– Холодно всегда.
Фйола на берег ходит даже без меня и с каждым днём всё темнее её глаза. Жизни в ней нет, угасает она, теряет душу свою, часть которой за море ушла. Я ничем ей помочь не могу. Ей нужно было идти с ним, но она выбрала меня. По привычке, по старой жизни своей, которую знала.
Месяц за месяцем следом, и от сестры остался один стебелёк. Ей нужна капля моря, но море солёное не кормит её. Силы себе забирает и шепчет ей не то, что мне: он вернётся однажды, придёт и тебя с собой заберёт.
Но это не волны шуршат, а облезлая душа.
Мы вместе гуляем, клуш шугаем, а те норовят подобраться поближе. Топают лапками, кричат на море, на нас, на себя, а к берегу что-то несёт. Что-то совсем не морское.
Сестрица взгляд свой заостряет, и я следом за ней. Бутылка, а в бутылке письмо. Послание до нас чьё-то дошло. Его волны к берегу гонят и от берега забирают.
– Может, прыгнуть за ним? – шепчет зачарованно Фйола.
– Не дури! – прикрикиваю я, а море шальное расходится.
Фйола шагает вперёд, а я за тяпку удерживаю, не даю ступить ближе.
– Сама доплывёт.
– А если нет? А если это Ари написал? – Ветер разгоняется, по лицу лупит, я обхватываю сестру за талию и ступаю на ногу больную. – Эйстейнн, отпусти!

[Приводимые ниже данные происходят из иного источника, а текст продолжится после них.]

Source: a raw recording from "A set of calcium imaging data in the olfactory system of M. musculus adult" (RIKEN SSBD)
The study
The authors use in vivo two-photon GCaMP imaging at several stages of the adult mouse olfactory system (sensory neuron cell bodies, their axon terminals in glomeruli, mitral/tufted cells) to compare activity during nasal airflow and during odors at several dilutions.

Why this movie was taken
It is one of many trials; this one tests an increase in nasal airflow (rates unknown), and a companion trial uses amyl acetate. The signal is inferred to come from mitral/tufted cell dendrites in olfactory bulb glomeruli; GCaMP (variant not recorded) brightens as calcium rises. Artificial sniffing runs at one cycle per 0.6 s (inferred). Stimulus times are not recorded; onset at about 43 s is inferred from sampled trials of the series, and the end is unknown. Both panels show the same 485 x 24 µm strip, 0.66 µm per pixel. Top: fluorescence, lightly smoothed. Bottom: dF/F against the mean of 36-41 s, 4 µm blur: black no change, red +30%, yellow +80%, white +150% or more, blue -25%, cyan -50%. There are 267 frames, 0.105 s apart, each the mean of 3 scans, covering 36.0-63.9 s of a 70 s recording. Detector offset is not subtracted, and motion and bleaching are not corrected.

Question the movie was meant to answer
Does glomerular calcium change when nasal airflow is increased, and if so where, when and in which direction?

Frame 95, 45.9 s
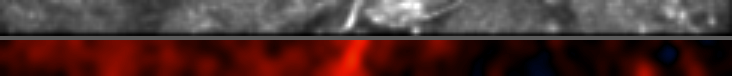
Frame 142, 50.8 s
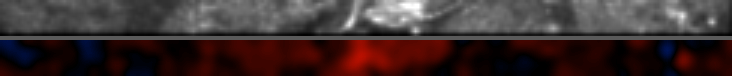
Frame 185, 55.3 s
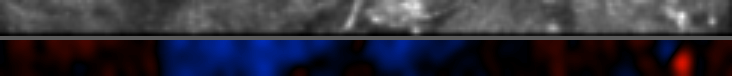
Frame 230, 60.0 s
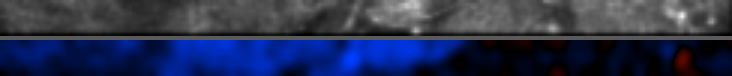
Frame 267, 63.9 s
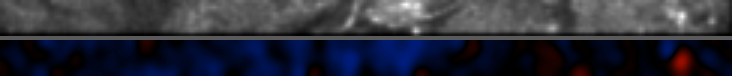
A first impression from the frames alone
Dendrites respond to the airflow change in both directions: a transient rise that fades, then an undershoot where resting sniff drive was strongest. Seen: calcium jumps at about 43.35 s and holds for roughly a second. It is back near baseline by 46.5-47 s, cycles with the sniff, then falls to about -17 to -20% at 55.6-56.4 s in the middle and tuft, and is still about -14% at the end. The left end rose as much as the middle but undershot far less, so the undershoot is not a mirror of the rise. It follows the pre-stimulus rhythm amplitude (about 8% in the middle and tuft, 3% on the left, near zero on the right). Inference: airflow may reset a tonic, sniff-driven calcium level through sensory neuron adaptation or presynaptic inhibition, so the dendrites report flow changes more than flow level. Stimulus end is not recorded; 55-56 s is inferred from the companion trial described in the notes.

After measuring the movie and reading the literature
Dendrites go quiet after extra airflow apparently ends
In one strip of a living mouse's olfactory bulb, zones that pulse with each sniff answered a rise in airflow only briefly, and about 12 seconds later, when the airflow probably ended, their calcium and sniff pulse dropped for seconds, while a neighbouring zone that had risen as much barely dipped.

The cause is untested: flow and stimulus end were not recorded, duration did not vary, and there was no axon imaging, red reference, repeat or second animal. What follows rests on one airflow and one odor trial of one strip.

Airflow produces a calcium transient at 43.35-43.46 s, large in the left end, middle, process and tuft (+25 to +46%) and small in the right third. By 46.8-52.8 s the middle and left are near baseline, while the process stays at +12%. At about 55.5 s calcium falls to -16% in the middle and -14% in tuft and process, against -3% on the left. All 20 of 20 bins in the middle, second gap and process+tuft dip by more than 5%, and 0 of 13 on the left and 0 of 16 on the right. In the middle, tuft and process, 13 of 13 later sniff cycles lie below the lowest of 12 pre-stimulus cycles.

Depth follows resting sniff rhythm (Spearman 0.91) more than peak (0.73; 0.30 once rhythm is accounted for). The odor trial gives 0.96 and 0.21, and dropping any zone or using the gray panel changes little. But these are about four zones, and within zones of the airflow trial the relation is weak on the left, in the middle and on the right.

The rhythm itself falls after offset in the middle (6.0 to 2.4), tuft and process, and partly recovers; the left rhythm is spared. That suggests sniffing continued and sniff-driven input lost effect. Evidence against a simple gain change is also present. The ripple keeps its size during raised flow and its phase shifts by about 25-30 degrees in the middle; the left ripple is not spared after odor; the dip is deeper after the stronger odor response; and the middle begins falling at 53 s. Pre-stimulus decline is weakly linked with rhythm as well (0.35, 0.54). A drop in resting flow, offset inhibition, and a floor effect remain open.

Motion is about 0.1 µm and the adjacent right third shows no dip, so bleaching or defocus is unlikely. Averaging, blur and lack of offset subtraction could change sizes and blur borders, not create the zone contrast. Recovery after 63.9 s is not seen.

The probable source paper was not read; its figures may plot this trial. The nearest opened work (PMC13066794) reports inverted aftereffects of odor in mouse bulb output. What may be new is an airflow aftereffect graded across zones by resting sniff drive. Decisive tests: sensory axon imaging, logged flow, and varied duration over many glomeruli.

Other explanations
1. Floor effect: only tonically driven zones can dip. For: fits the zone map in 2 of 2 trials. It does not say why the level falls, and can coexist with any cause. 0.5 as the reason for the spatial pattern. Test needed: independent measure of tonic calcium (stop sniffing). Not available.

2. Offset or lateral inhibition, centrifugal input, or intrinsic afterhyperpolarisation. For: follows apparent offset, lasts over 8 s, deeper after the larger odor response. Against simple activity-dependent forms: left +26% then -3%; right2 +93% then -3.5%. 0.25. Needs axon imaging.

3. Resting sniff flow itself drops after offset (valve or pump). For: mean and ripple fall together, flow not recorded. Against: left ripple spared in the airflow trial, and process keeps about half its ripple; but the left was not spared in the odor trial. 0.2.

4. Slow baseline decline, or a baseline raised by sniffing begun before the excerpt. For: pre-stimulus slope in the middle -0.56%/s and its link with rhythm (0.35, 0.54). Against: plateau returns to +0.2% and the main drop takes about 1 s. 0.07 as the main cause; could enlarge the dip.

5. Fixed-time event independent of stimulus duration. Cannot be tested: both trials appear to share one duration. 0.1.

6. Bleaching, drift, defocus. Against: shift about 0.1 µm, no dip in the right third, ripple also changes. 0.03.

7. Blood flow or absorption. Against: sharp zone borders, 14-25% size, ripple loss. 0.03.

8. Odor inhibition of receptors: cannot explain the airflow trial if its air was clean, which the record does not prove.
(Rivals overlap, so these do not sum to one.)

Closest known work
Nearest opened: PMC13066794 (passages). After odor, mouse mitral/tufted glomerular population activity is anticorrelated with that during odor, for seconds. Same: inverted aftereffect in bulb output. Left as new: an aftereffect of airflow, mapped by resting sniff rhythm more than by response size, with loss of the ripple.

PMC3027679 (passages): in rat, deodorized airflow makes mitral/tufted firing follow respiration and low flow lowers spontaneous firing. Same: airflow alone drives rhythmic output. Differs: separate flow conditions; no aftereffect in the passages.

PMC13116878 (passages): glomeruli have an uneven, stable basal calcium map, lowered by plugging the nostril. Same: tonic airflow-dependent level. Differs: minutes, no flow step.

PMC8059884 (passages): suppressive mitral/tufted calcium usually accompanies reduced glutamate input, with adaptation of sensory input one possible cause. Odor, not flow.

PMC4585128 (passages): 30 s of odor reduces later glomerular responses for minutes, attributed in its title to reduced peripheral input.

PMC12506969 (passages): the bulb detects airflow; imaging of inhibitory neurons.

PMC7335155 (passages), PMC5719977 (no match): nothing relevant found. PMC6597857: not opened. PMC6596515, tried as an airflow paper: not in the open collection.

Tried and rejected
Could the processing have made it? Averaging 3 scans leaves about 5.7 frames per sniff cycle, enough for the ripple; it cannot create a mean drop. The 4 µm blur mixes neighbours at zone borders, so bins are not independent. dF/F with no offset subtraction shrinks changes differently by brightness, but the gray panel at three trial offsets gives the same relation (0.90-0.96), as does dividing by peak (0.87, 0.97). The gray panel is clipped and its true offset unknown, so absolute percentages are uncertain: it reads -21% for the middle where colour reads -15%. The excerpt hides everything before 36 s and after 63.9 s, so baseline stability and full recovery are not known. A narrow strip gives no whole-glomerulus outlines.

Rejected: motion, defocus, saturation, repeated frames. Undershoot as a mirror of the peak across zones. One zone alone driving the correlation.
Narrowed: my earlier wording that depth does not follow response size; true across zones, but between trials depth is larger after the stronger odor response. The relation within zones is not supported in the airflow trial.
A check failed on formatting and was rerun as 13; a check returned nothing as searches had run out.

– Нет! Если в воду ты прыгнешь, замёрзнешь насмерть!
– Я вернусь и отогреюсь! Отпусти!
Бутылка на волнах резвых колышется, и море её к нашим ногам выплёвывает. Фйола ахает, падает на колени, а я её силами всеми держу. Знаю, что проклятие в этой бутылке, сестрицу глупую оно зазывает.
Боль в корявой ноге ожесточается, я стону и разжимаю руки, а Фйола на живот и к бутылке, в руки берёт и выдирает пробку зубами.
Я к ней падаю, коленями о камни прибрежные бьюсь, руками тянусь, шипя, но сестрица знает, ей достаточно увернуться – и я не достану, но по рукам ударю. Фйола бутылку отпускает, та нескладно вылетает и со звоном стенающим разбивается. Так крепко держала и так резко отпустила.
Я на Фйолу наваливаюсь, только бы на стекло не налетела, а она свои короткие пальчики тянет – до бежевого свертка с посланием внутри.
– Эйстенн, слезь! – тужится она и пытается подняться, а моя нога от боли прошедшей кричит, шрамы ожили и закровоточили, ветер вместе с нами бушует, а море раздумывает, забрать или нет эту жалкую бумажку.
Фйола брыкается, духом сопротивляется и падает, оседает, по земле стелется, а я выдыхаю. Глоткой воздух солёный вкушаю и в следующий миг понимаю: сестрица меня обманула, чтобы бдительность я ослабил. Она из-под меня вырывается, бумажку хватает, а я лицом вниз падаю, руки не успеваю подставить. Чайки смеются, море стонет: как ты это допустил?